MemoryStackOverflow class

memory/src/stack_overflow.hpp

// Copyright 2025 Haute école d'ingénierie et d'architecture de Fribourg
//
// Licensed under the Apache License, Version 2.0 (the "License");
// you may not use this file except in compliance with the License.
// You may obtain a copy of the License at
//
//     http://www.apache.org/licenses/LICENSE-2.0
//
// Unless required by applicable law or agreed to in writing, software
// distributed under the License is distributed on an "AS IS" BASIS,
// WITHOUT WARRANTIES OR CONDITIONS OF ANY KIND, either express or implied.
// See the License for the specific language governing permissions and
// limitations under the License.

/****************************************************************************
 * @file stack_overflow.hpp
 * @author Serge Ayer <serge.ayer@hefr.ch>
 *
 * @brief Declaration/Implementation of the StackOverflow class
 *
 * @date 2025-07-01
 * @version 1.0.0
 ***************************************************************************/

#pragma once

// zephyr
#include <zephyr/kernel.h>

// std
#include <cstdint>

namespace memory_demo {

class StackOverflow {
 public:
  void allocateOnStack() {
    // allocate an array with growing size until it does not fit on the stack anymore
    size_t allocSize = kArraySize * _multiplier;
    // Create a variable-size object on the stack
    double anotherArray[allocSize];  // NOLINT(runtime/arrays)
    for (size_t i = 0; i < allocSize; i++) {
      anotherArray[i] = i;
    }
    // copy to member variable to prevent them from being optimized away
    for (size_t i = 0; i < kArraySize; i++) {
      _doubleArray[i] += anotherArray[i];
    }
    _multiplier++;
  }

 private:
  static constexpr size_t kArraySize = 40;
  double _doubleArray[kArraySize]    = {0};
  size_t _multiplier                 = 1;
};

}  // namespace memory_demo

In the main() function, allocateOnStack() is called in a loop and heap information is displayed at each iteration. In the console, you see that the maximum number of bytes used on the stack of the main thread continuously increases. Once the stack overflow happens, you will a stack overflow error.

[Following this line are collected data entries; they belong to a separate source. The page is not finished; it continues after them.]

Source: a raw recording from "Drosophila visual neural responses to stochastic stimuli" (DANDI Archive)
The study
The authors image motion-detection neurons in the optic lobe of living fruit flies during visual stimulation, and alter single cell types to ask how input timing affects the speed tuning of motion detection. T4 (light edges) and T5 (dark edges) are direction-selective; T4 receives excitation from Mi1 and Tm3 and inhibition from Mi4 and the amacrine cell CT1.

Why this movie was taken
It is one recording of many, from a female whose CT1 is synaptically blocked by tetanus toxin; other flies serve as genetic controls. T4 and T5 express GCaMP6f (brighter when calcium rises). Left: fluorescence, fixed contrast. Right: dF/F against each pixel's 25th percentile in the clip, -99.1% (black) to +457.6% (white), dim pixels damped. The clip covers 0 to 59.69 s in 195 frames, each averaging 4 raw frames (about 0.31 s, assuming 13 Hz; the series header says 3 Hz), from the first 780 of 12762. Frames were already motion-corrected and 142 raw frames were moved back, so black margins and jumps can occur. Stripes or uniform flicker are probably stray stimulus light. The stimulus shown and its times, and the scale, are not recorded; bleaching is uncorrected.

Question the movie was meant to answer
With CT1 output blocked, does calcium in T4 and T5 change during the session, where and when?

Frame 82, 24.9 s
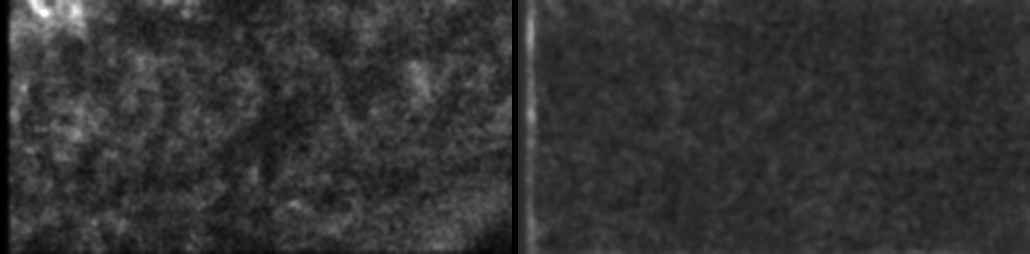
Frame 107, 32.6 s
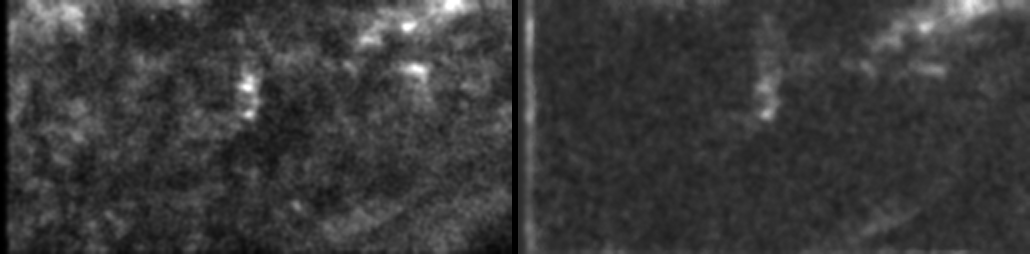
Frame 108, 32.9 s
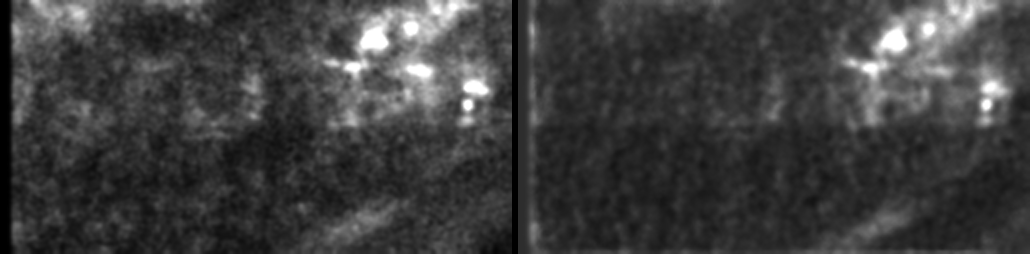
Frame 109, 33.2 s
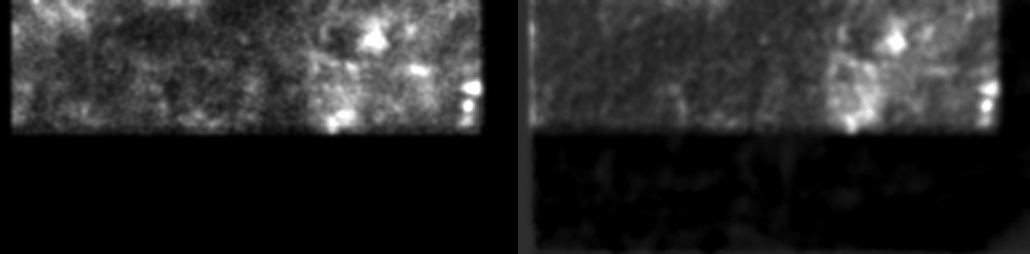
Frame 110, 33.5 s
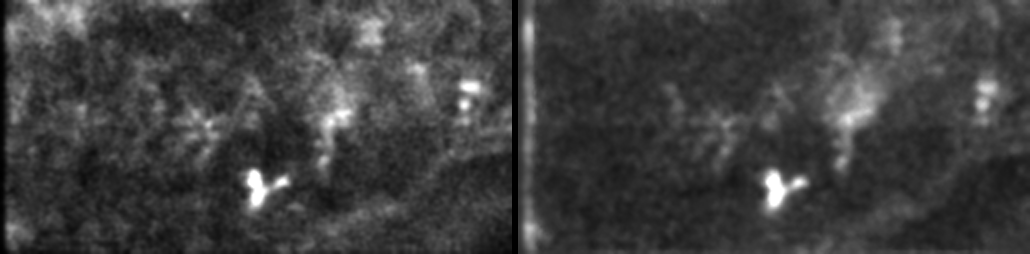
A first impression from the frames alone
The same three T4/T5 sites are recruited in opposite order in two bursts, and at different speeds. Near 21 s the order is core (20.6 to 20.9 s), central stack (20.9 to 21.2 s), then spots in the opposite cluster (21.2 to 21.5 s). Near 56 s it is reversed and slower: opposite cluster (54.5 to 56.0 s), stack (peak 56.3 s), core (57.2 to 57.8 s). In the 32 s episode the stack again precedes the strong core response and fades as the core ignites. Features crossing the retinotopic map in opposite directions would explain the reversal. A single T4 or T5 subtype should then strongly prefer one order. If the very same processes answer both, either different direction subtypes are intermingled within each site or direction tuning is weak, which would matter in a fly without CT1 inhibition. This is inference: the stimulus is unknown and only a few bursts are available.

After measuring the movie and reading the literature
Fly motion-cell sites swap activation order between bursts
In one fly, groups of motion-detecting processes that lit up early in one burst lit up late in another, but the exact three-spot reversal is not secure, only one pair of bursts was compared this way, and such swaps also occur in control flies.

What cannot be tested comes first: the stimulus is not stored, so neither its direction nor any cell's tuning can be measured, and only the first 780 of 12762 raw frames were supplied. The cause of the order is untested.

T4 and T5 cells map visual space and each prefers a direction. The reader saw three sites fire in one order near 21 s and the reverse near 56 s. At 56 s left, stack, core is secure in 99-100% of box choices. At 21 s the core is usually early, but core, stack, left appears in only 16-53% of choices depending on the timing measure. So the exact reversal holds securely in 1 of its 2 bursts, while the core's change from first to last stands.

A wider test counted against my first, chance reading. Across 14 separated sites, early sites at 21 s tend to be late at 56 s: half-rise rank correlations -0.71, -0.87 and -0.55 at three spacings. Peak times are weaker, with P<0.05 at 1 of 3. Sites within groups are not independent and I chose the test afterwards, so those P values are optimistic. The groups are not a clean sweep: a left-half arc belongs with the core, and a star left of the stack peaks last at 56 s. The 32 s burst, core then stack then core, fits neither order.

The core pixels are re-used as closely as within a burst (0.87), the stack mostly (0.76), the left site partly (0.59). One pixel can hold several cells, and subtypes cover overlapping visual space (PMC8769539), so re-use is not evidence of weak tuning.

Order reversal is not special to CT1 block. Burst pairs reversed in 10 of 27 cases across 3 of 3 control flies, and 1 of 18 across three CT1-block flies. That test missed the 56 s burst, P is uncorrected, and 7 of the 10 come from a heavily repositioned recording. Mixed lags were also commoner in controls, 92-98% against 73-91%; neither contrast is matched for event number, so I draw no genotype conclusion.

Data handling: averaging four raw frames gives 0.31 s steps, the size of the 21 s stack-left gap, so averaging could produce that order. It could not produce the 1-3 s gaps at 56 s. Repositioning damaged frames 108-110, in the 32 s burst, and the left site is near the moving image edge. A one-minute, single-plane excerpt limits the number of bursts.

Best reading (inferred): changing visual input recruits re-used groups in varying order, here once swapped. The paper itself could not be opened.

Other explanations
1. Features crossing the map in opposite directions, answered by mixed direction subtypes: about 40%, contained in the 75% above. For: sign of time against x flips between bursts at 3 of 3 spacings by half-rise. Against: the left-half arc follows the core group; the star left of the stack peaks last at 56 s; stimulus unknown.

2. Other change in visual drive (edge polarity, location, pattern): about 35%, contained in the 75%. For: two spatially mixed groups rather than a sweep. Untested.

3. Chance order among few bursts and selected sites: about 15%. For: post hoc choice, non-independent sites, 1 of 8 negative pairs in the automatic test of this movie. Against: a check.

4. Spontaneous or movement-related activity: about 5%. Not separable without the stimulus.

5. Weak direction tuning from CT1 block: about 3%. Against: reversals in 3 of 3 control flies, and pixels can hold several cells. In the pairwise test both-sign lags were 73-91% of pairs in CT1-block and 92-98% in control flies, opposite to what this predicts; event counts differ, so the contrast is not evidence about genotype.

6. Motion, registration or averaging artefact: about 2% for the order as a whole. See full report.

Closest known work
Nearest opened: PMC8769539 (passages). GCaMP6f in T4/T5 terminals, ON and OFF edges in eight directions, retinotopic order, six subtypes covering largely overlapping visual space. Same: indicator, cell types, spatially mixed tuning. Differs: known stimulus, no CT1 block mentioned in the passages read, no burst-order analysis. Left as new: only a swap of activation order in one burst pair of one CT1-block fly, with unknown cause.

PMC5047565 (passages): diagonal motion activates lobula plate regions overlapping those of cardinal directions. Same: shared regions answer several directions. Differs: controlled gratings, no order analysis, no CT1 block.

PMC8371135 (passages): CT1, Tm9 and Tm2 carry ON information to T5; nothing on activation order in what I read.

PMC13211874 (search abstract only): blocking C2/C3 affects direction selectivity. PMC5582866 (search abstract only): enhancement and suppression in all four T4/T5 subtypes.

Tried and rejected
Motion: shifts small in the bursts. Clean single sweep: rejected by arc and star timing. Different cells in each burst: not supported for the core or most of the stack, unresolved for the left site. My chance reading: weakened by a check. Stable lag: core-stack lag 0 at 9-33 s (r 0.58), stack leading by 1.54 s at 34-60 s (r 0.82), dominated by one burst. Pairwise sign test: lenient; clean synthetic fixed order 6-7%, random 59-91%, but fixed order with one-third spurious events 79%; main movie 39/45 against shuffled 95%, controls above shuffled. Automatic burst test missed the 56 s burst in this movie, so it is not a replication of a check.

Exercice Memory Profiling and Optimization/4

With the standard configuration using a Cortex-M CPU with MPU, hardware-based protection against stack overflows is enabled (when the system is running in privileged mode). Try to disable hardware protection by adding CONFIG_HW_STACK_PROTECTION=n in the prj.conf file and observe what happens when running the same program.

Exercice Memory Profiling and Optimization/5

Find and implement another very common way of creating a stack overflow in any program.